Exercise instructions » Below this line is a set of entries; quote exactly the lines from the line that contains "The authors build" to the line that contains "Continued from: Frame 622 of 1254", both lines included.

Segment Start: Material supplied

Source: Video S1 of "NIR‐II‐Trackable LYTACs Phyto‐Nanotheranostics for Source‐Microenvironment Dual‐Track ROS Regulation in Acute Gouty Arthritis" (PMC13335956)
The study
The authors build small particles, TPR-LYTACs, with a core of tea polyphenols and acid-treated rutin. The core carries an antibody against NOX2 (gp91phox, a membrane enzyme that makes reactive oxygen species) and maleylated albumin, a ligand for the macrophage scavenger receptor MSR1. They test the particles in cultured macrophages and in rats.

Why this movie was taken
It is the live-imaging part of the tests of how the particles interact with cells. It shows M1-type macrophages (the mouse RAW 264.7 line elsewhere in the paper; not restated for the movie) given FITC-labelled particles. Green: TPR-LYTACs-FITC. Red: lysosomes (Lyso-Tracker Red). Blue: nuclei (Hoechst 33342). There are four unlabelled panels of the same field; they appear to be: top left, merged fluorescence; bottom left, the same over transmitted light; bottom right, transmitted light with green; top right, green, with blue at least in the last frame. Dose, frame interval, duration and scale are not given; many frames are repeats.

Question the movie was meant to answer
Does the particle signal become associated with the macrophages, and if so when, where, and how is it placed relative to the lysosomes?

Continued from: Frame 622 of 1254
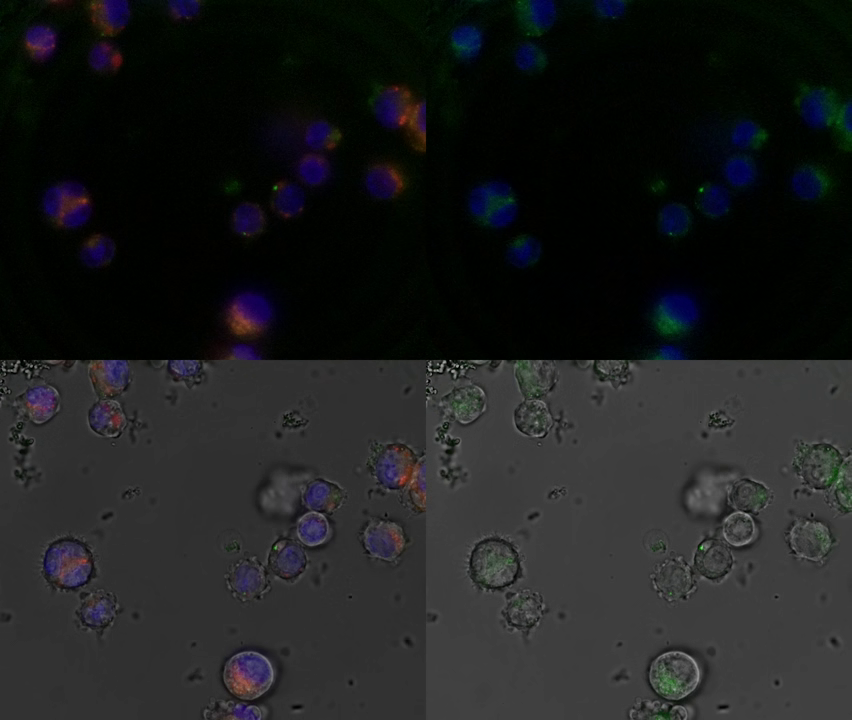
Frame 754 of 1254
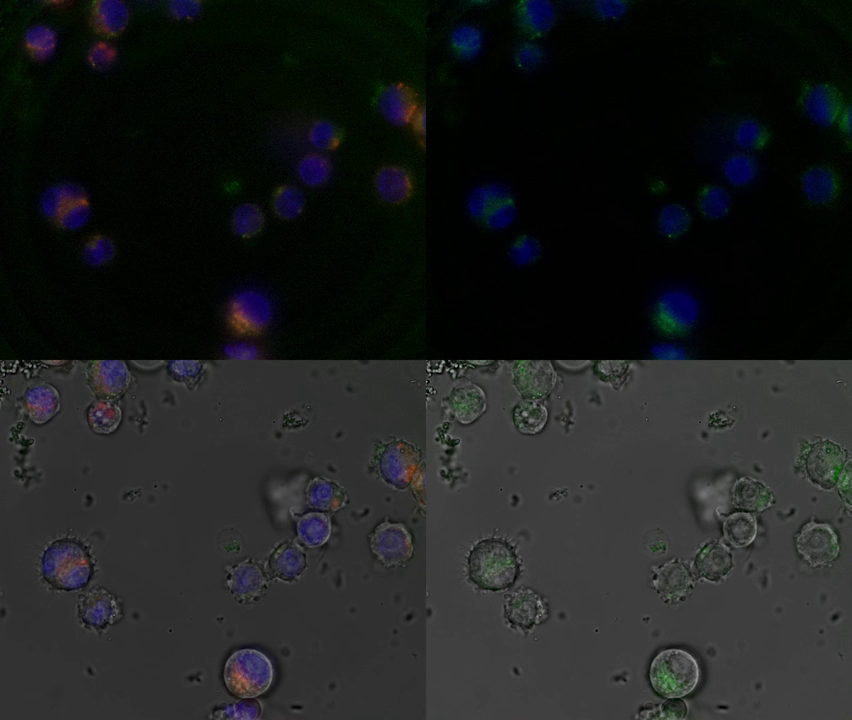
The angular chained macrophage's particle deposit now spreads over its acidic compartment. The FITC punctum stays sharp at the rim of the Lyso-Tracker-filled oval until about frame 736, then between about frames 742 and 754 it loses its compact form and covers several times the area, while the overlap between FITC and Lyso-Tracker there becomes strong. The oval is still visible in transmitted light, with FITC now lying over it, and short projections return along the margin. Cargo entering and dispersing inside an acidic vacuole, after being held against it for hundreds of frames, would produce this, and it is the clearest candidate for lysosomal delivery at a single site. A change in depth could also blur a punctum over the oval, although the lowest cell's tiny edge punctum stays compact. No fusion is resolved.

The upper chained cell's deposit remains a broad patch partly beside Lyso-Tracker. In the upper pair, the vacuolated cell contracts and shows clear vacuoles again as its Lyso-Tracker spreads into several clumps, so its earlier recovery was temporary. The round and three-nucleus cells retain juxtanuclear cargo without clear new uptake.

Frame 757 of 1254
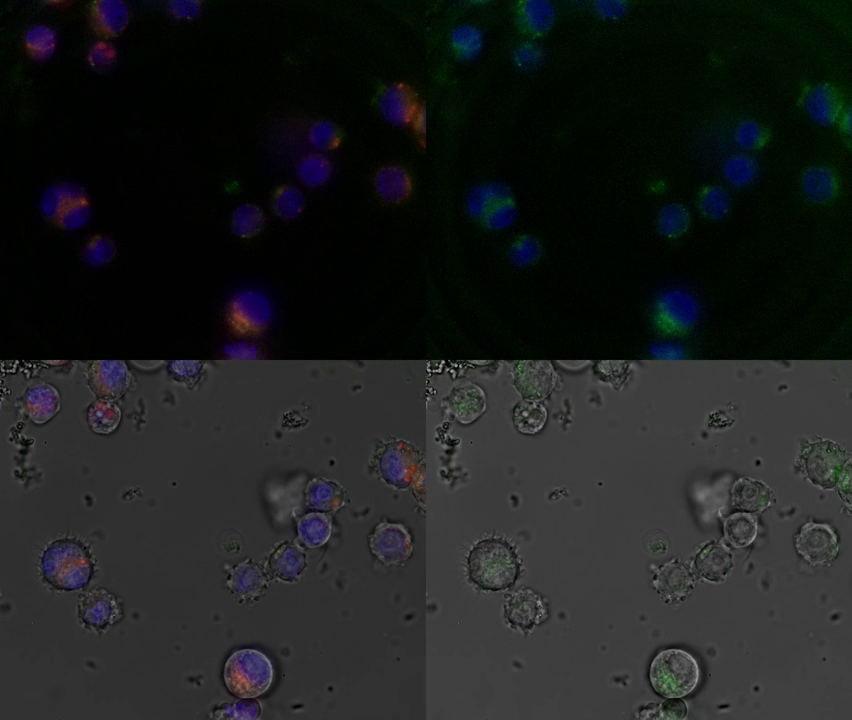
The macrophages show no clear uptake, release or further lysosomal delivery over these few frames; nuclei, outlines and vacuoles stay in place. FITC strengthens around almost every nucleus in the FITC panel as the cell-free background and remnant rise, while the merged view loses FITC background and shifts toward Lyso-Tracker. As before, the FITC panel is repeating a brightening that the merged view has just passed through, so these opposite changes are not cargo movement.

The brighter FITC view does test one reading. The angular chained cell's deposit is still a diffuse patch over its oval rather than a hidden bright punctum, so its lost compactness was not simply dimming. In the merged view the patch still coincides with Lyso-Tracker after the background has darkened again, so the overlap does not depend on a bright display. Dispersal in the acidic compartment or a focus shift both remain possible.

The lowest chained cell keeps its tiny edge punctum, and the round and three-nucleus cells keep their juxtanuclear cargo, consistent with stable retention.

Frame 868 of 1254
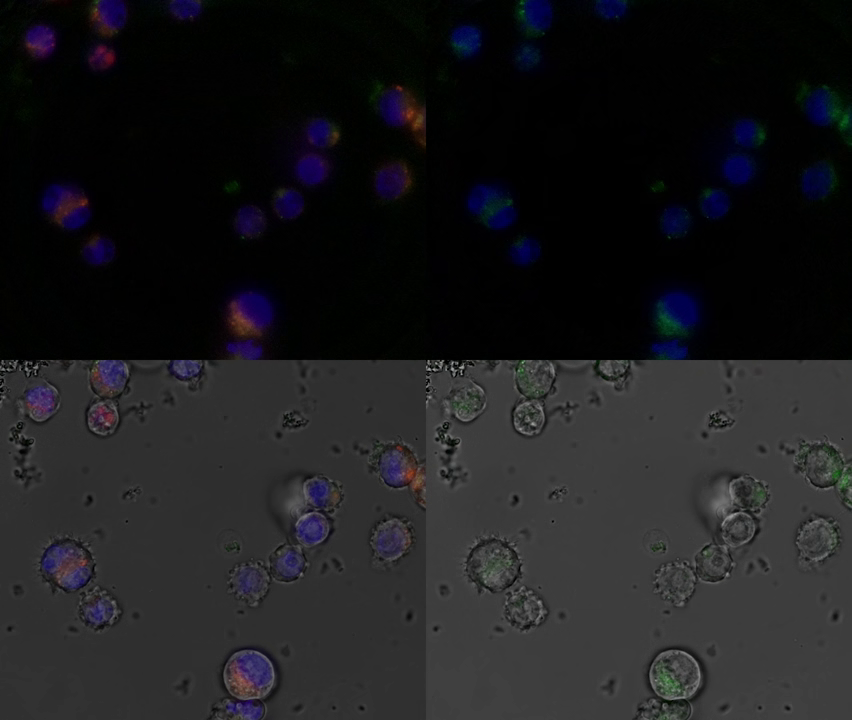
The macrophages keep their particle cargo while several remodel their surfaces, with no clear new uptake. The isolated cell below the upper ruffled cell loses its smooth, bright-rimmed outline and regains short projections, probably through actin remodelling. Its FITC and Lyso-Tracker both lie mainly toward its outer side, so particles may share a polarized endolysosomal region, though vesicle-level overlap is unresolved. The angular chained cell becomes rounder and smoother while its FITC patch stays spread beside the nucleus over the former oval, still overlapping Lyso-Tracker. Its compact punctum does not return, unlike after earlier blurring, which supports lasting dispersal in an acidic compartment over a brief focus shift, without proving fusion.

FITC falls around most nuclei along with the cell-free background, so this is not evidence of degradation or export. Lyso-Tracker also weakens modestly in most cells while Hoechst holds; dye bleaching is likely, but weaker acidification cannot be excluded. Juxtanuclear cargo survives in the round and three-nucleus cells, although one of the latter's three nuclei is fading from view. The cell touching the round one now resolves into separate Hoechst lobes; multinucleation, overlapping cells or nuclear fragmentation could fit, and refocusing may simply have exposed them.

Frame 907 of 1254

Segment End: Material supplied

Response to the task »
The authors build small particles, TPR-LYTACs, with a core of tea polyphenols and acid-treated rutin. The core carries an antibody against NOX2 (gp91phox, a membrane enzyme that makes reactive oxygen species) and maleylated albumin, a ligand for the macrophage scavenger receptor MSR1. They test the particles in cultured macrophages and in rats.

Why this movie was taken
It is the live-imaging part of the tests of how the particles interact with cells. It shows M1-type macrophages (the mouse RAW 264.7 line elsewhere in the paper; not restated for the movie) given FITC-labelled particles. Green: TPR-LYTACs-FITC. Red: lysosomes (Lyso-Tracker Red). Blue: nuclei (Hoechst 33342). There are four unlabelled panels of the same field; they appear to be: top left, merged fluorescence; bottom left, the same over transmitted light; bottom right, transmitted light with green; top right, green, with blue at least in the last frame. Dose, frame interval, duration and scale are not given; many frames are repeats.

Question the movie was meant to answer
Does the particle signal become associated with the macrophages, and if so when, where, and how is it placed relative to the lysosomes?

Continued from: Frame 622 of 1254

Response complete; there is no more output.